PRAYERlife: Aw, Come on! Prayer Walk at 6.30 a.m.?

with No Comments

Dee-dee- dee-dee!

The alarm clock rings as usual at 5.30 a.m. Edmund gets up to switch it off and gets ready.

I get up at 5.45 a.m., and I let David sleep a little more, and shake him awake at 6 a.m. We always make it in time for the 6.30 a.m. prayer walk in different housing areas around the Faith Methodist Church (FMC), Kuching.

A few years ago, young David asked me why we had to join the prayer walk. He said that we could pray at home, and that God was omnipresent.

I replied, “If I don’t join the prayer walk, I definitely would not be praying for half an hour.”
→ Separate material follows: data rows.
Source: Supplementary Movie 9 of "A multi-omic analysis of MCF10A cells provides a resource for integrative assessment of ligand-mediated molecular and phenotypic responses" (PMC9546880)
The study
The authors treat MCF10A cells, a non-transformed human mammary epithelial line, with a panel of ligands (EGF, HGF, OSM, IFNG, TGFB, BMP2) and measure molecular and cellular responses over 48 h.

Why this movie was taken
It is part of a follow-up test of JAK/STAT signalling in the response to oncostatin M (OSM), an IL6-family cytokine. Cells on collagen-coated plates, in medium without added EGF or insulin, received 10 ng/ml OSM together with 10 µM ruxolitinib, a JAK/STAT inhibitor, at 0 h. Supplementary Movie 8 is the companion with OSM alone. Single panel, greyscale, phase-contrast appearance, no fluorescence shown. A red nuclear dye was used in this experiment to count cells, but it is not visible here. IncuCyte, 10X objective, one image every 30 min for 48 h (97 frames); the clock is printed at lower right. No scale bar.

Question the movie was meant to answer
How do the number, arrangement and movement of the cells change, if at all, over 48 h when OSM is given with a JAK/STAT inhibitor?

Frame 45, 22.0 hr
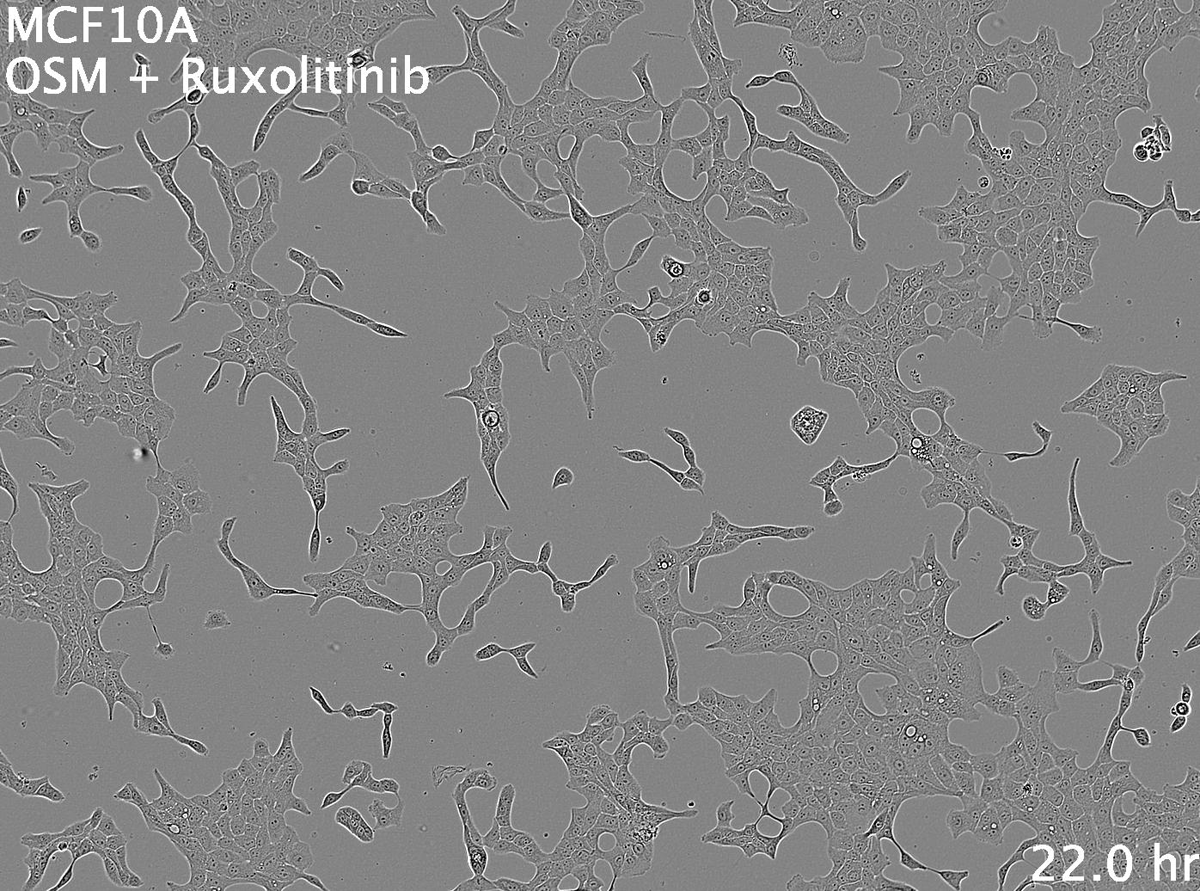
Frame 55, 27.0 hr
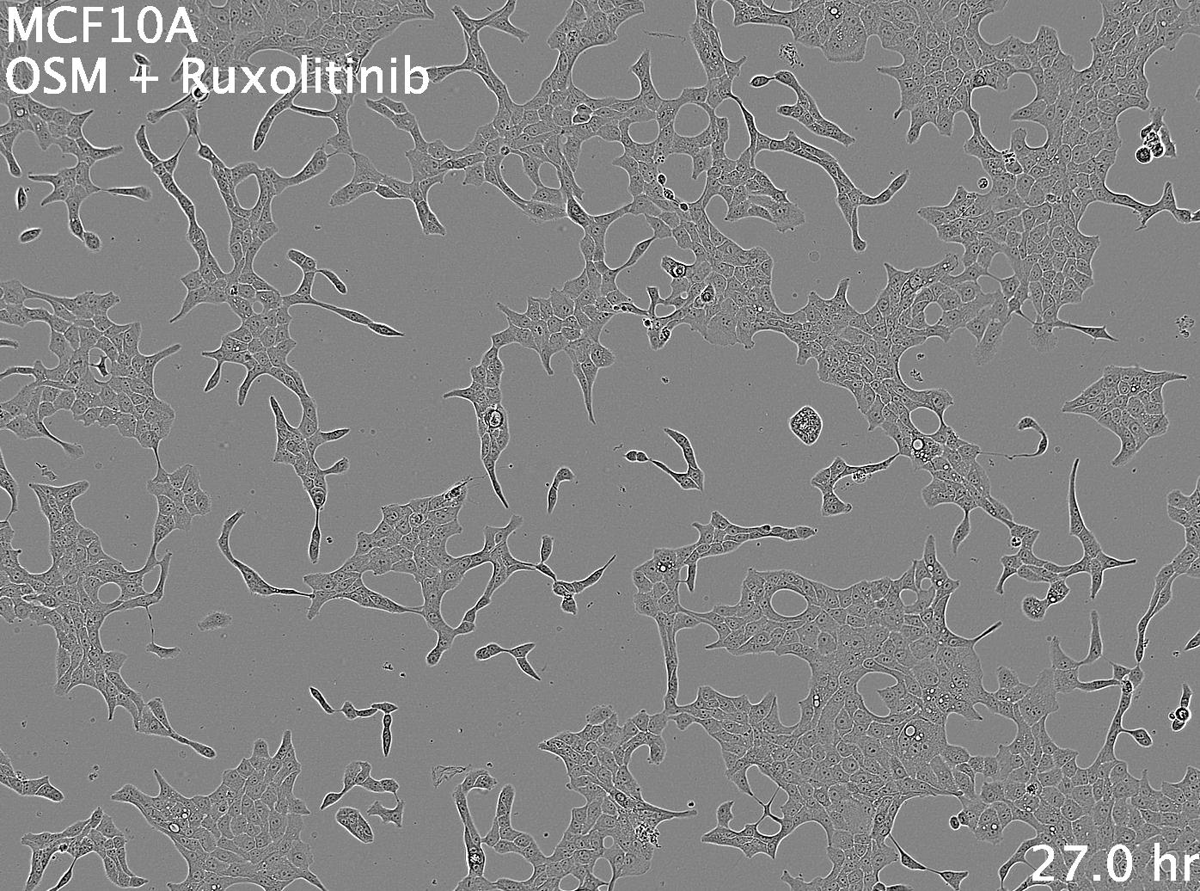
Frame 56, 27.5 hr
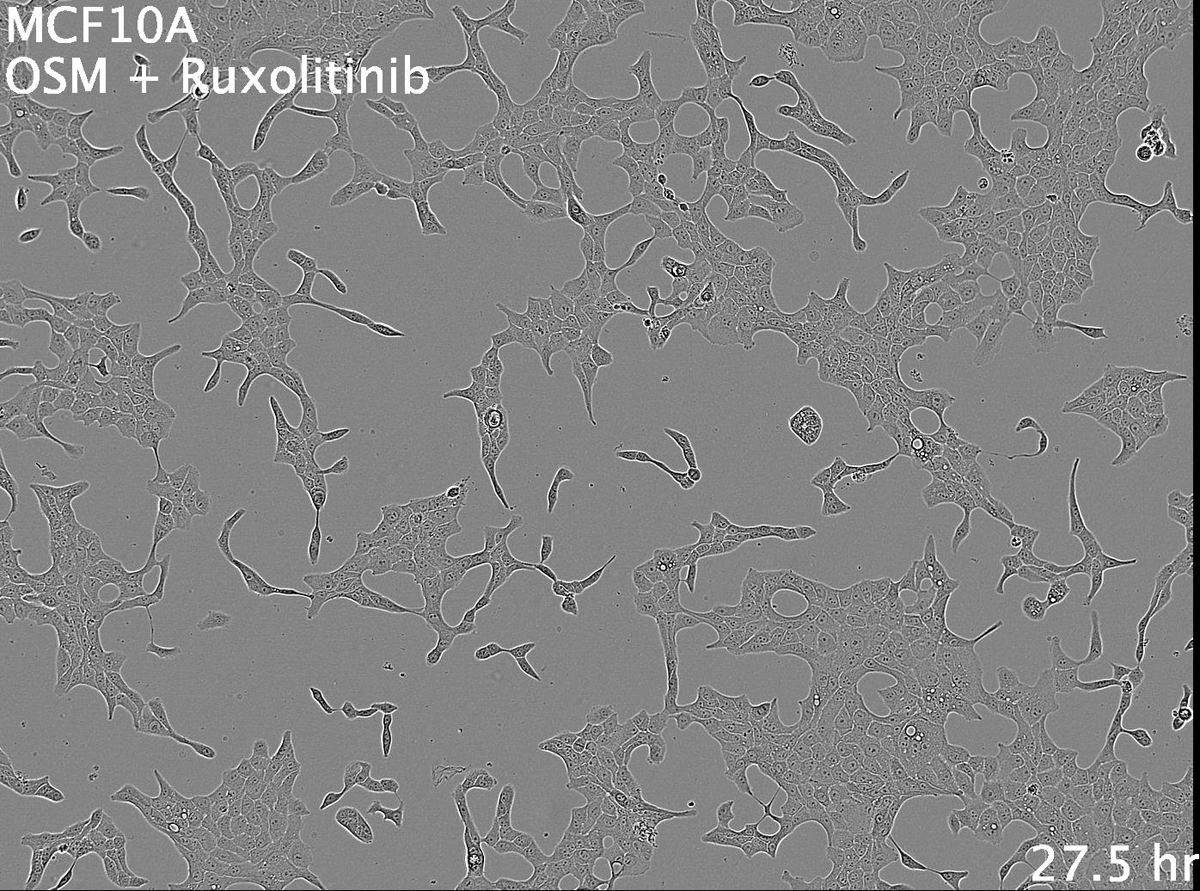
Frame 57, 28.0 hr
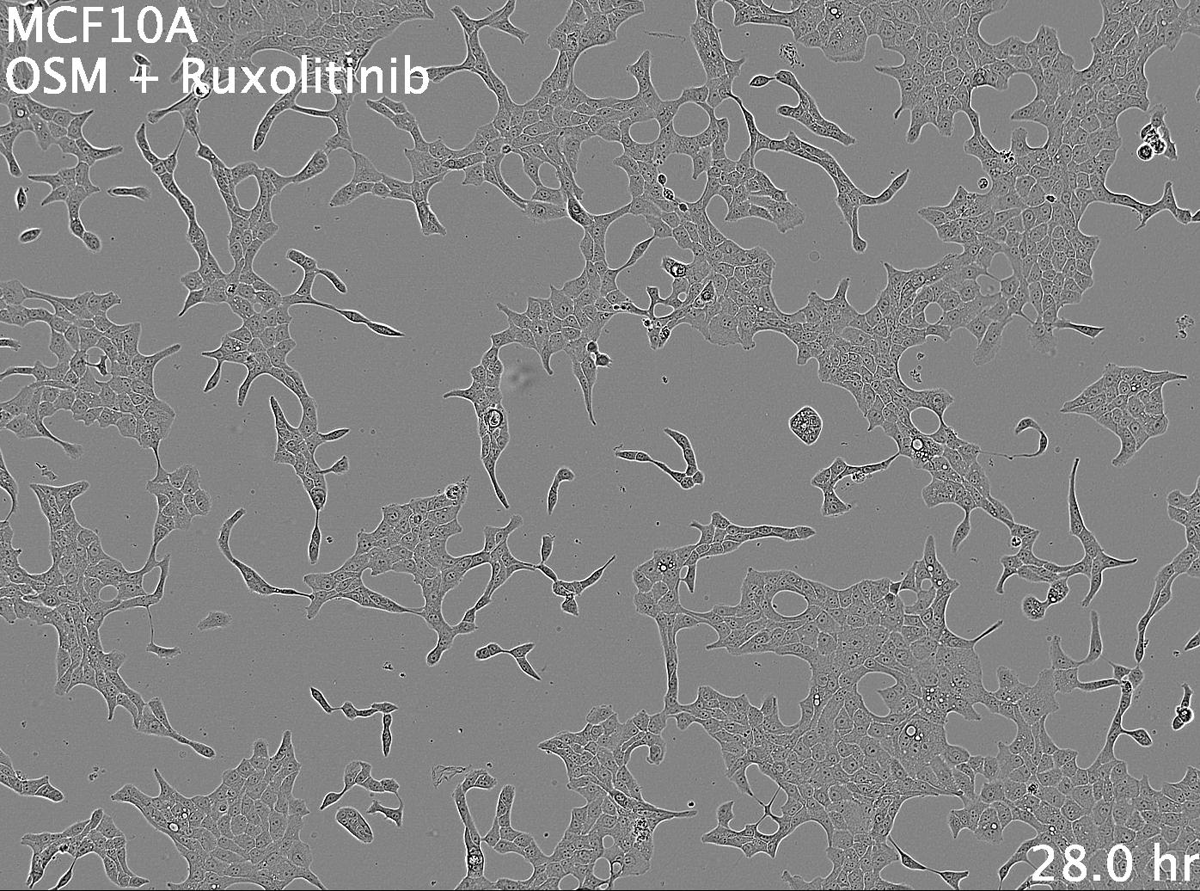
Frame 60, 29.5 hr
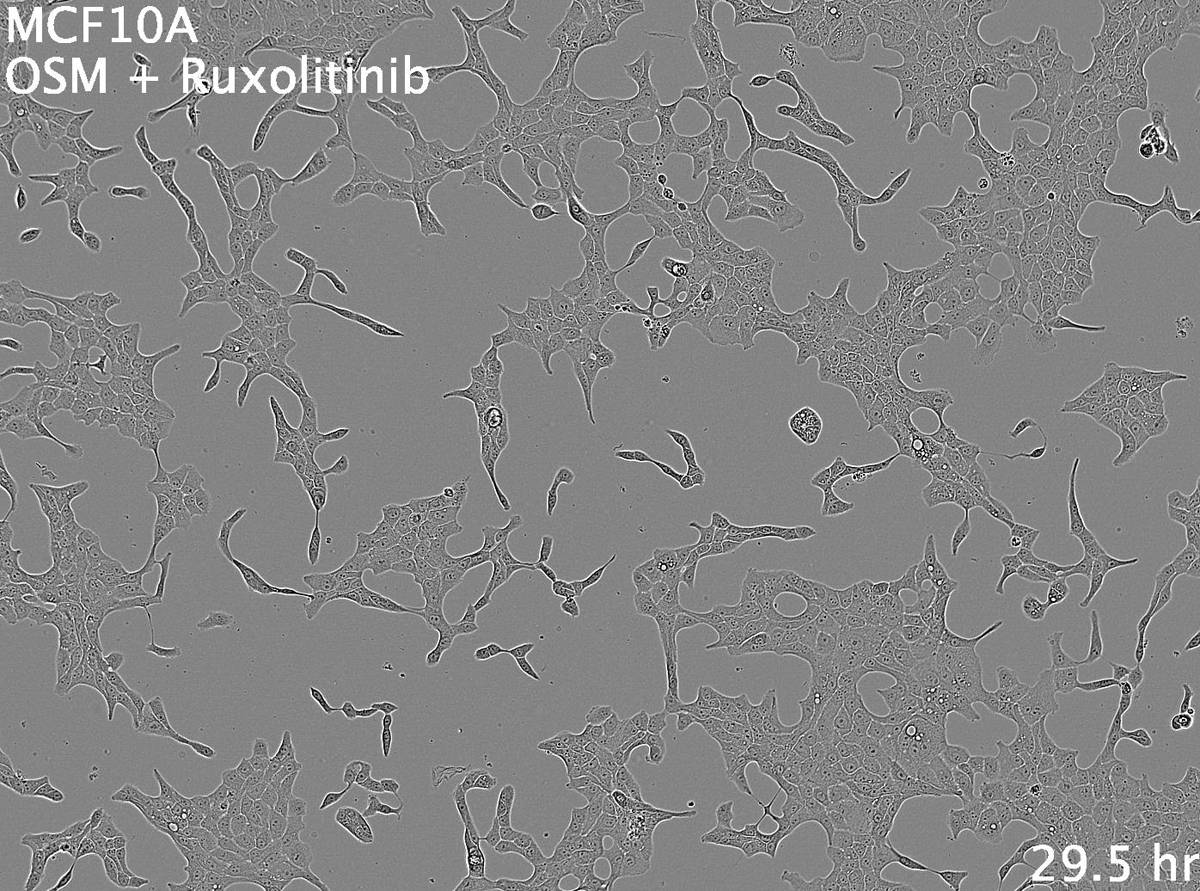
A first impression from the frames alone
Cells with few or no neighbours stall too, so junctional restraint cannot be the whole reason movement stops. Seen: after about 18-20 h the large sheets hold still, and so do isolated spindles, the long diagonal spindle near the upper-left colony and the small group in the lower-left open space. They stay beside bare collagen, in nearly the same places and shapes, to 48 h. Established: MCF10A motility normally depends strongly on growth-factor signalling. Inference: my notes explained the stillness as traction balanced by cell-cell junctions. That cannot apply to cells with free edges all round. A cell-intrinsic or medium-wide loss of protrusive drive, or over-mature adhesion, fits better. JAK inhibition, used-up self-made ligands and drug toxicity all remain possible.

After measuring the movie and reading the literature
Most small free groups stop; one lone cell crawls
When oncostatin M signalling is blocked, most small groups of breast epithelial cells stop moving by about 18 hours just as the large sheets do, which is how these cells behave without added growth factor, but at least one truly lone cell kept crawling to 48 hours.

MCF10A cells need added growth factor to move. The first reader saw that, with OSM and ruxolitinib, cells with few neighbours stop as the large sheets do, and argued that junctions cannot be the whole cause. This is right for most small groups and wrong for at least one lone cell.

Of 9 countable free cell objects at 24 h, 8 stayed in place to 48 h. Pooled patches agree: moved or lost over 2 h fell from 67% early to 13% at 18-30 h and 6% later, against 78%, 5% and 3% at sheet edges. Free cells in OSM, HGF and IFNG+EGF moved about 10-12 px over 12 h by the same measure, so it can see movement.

FMC started the Saturday morning prayer walk in March 2015. When the prayer walk made its round to Taman Seng Goon 2-3 months later, I “got onto the train” and stayed on. That morning I wore a yellow dress and a pair of sandals, and walked 5 minutes to Boulevard Jaya car park (it had since been demolished and new construction was taking place) to join the group led by Rev Pau and Rev Poh. Dingo, my neigbhour’s dog walked with me (it has since died, during Awam Muharram two years ago). Since then I have learnt that it is more suitable to wear exercise gear. I have also committed some of the recommended prayers to heart – those days the church office printed prayer slips so that we knew what to pray for as we walked past the houses and dropped evangelistic tracts in some letter boxes.

When my son first joined the prayer walk in 2015, he was 10. At that time, he suffered muscle aches in his sides even before the end of the 30-minute walk. In his words, “luckily the problem subsided after a few months” – because I never asked him if he would like to stop, and he never asked to do so. Thank God, he does not have to be dragged out of bed or else I might have pitied him and let him sleep in. I thank God indeed that He has made it easy for my family to walk and pray for the neighbourhood together.

Actually our Saturday feels incomplete now when Saturday prayer walk is called off – which is very seldom, but once because of Chinese New Year, I think. In fact, the 6.30 a.m. walk takes place so early that it does not affect our other activities on Saturday, if they are any. Once I have even gone for the walk, gone home for a shower, and arrive in time to give a whole-day workshop in Politeknik (Matang) at 9 a.m.

For me, the best thing after more than 200 walks around the various housing areas (in more than 4 years is this) – when I look at the houses, I almost involuntarily pray for the people inside. It is like Pavlov’s dog reaction. First, the dog salivated because it saw food , a natural behaviour. Then Pavlov rang a bell whenever food was presented to the dog. After a while, the dog salivated at the sound of the bell although there was no food presented.

You ask how I can pray if I am concentrating on driving. Well, my husband drives most of the time. So when I look at the houses going past, I sometimes pray for the people inside – just like what I do in prayer walk. For Christians to do God’s will on earth, and for God to loosen our tongues so that we can speak forth His word with as much enthusiasm as when we talk about new eating places. For non-Christians to know that Jesus Christ is the way, the truth and the life, and that no one comes to the Father except through Him.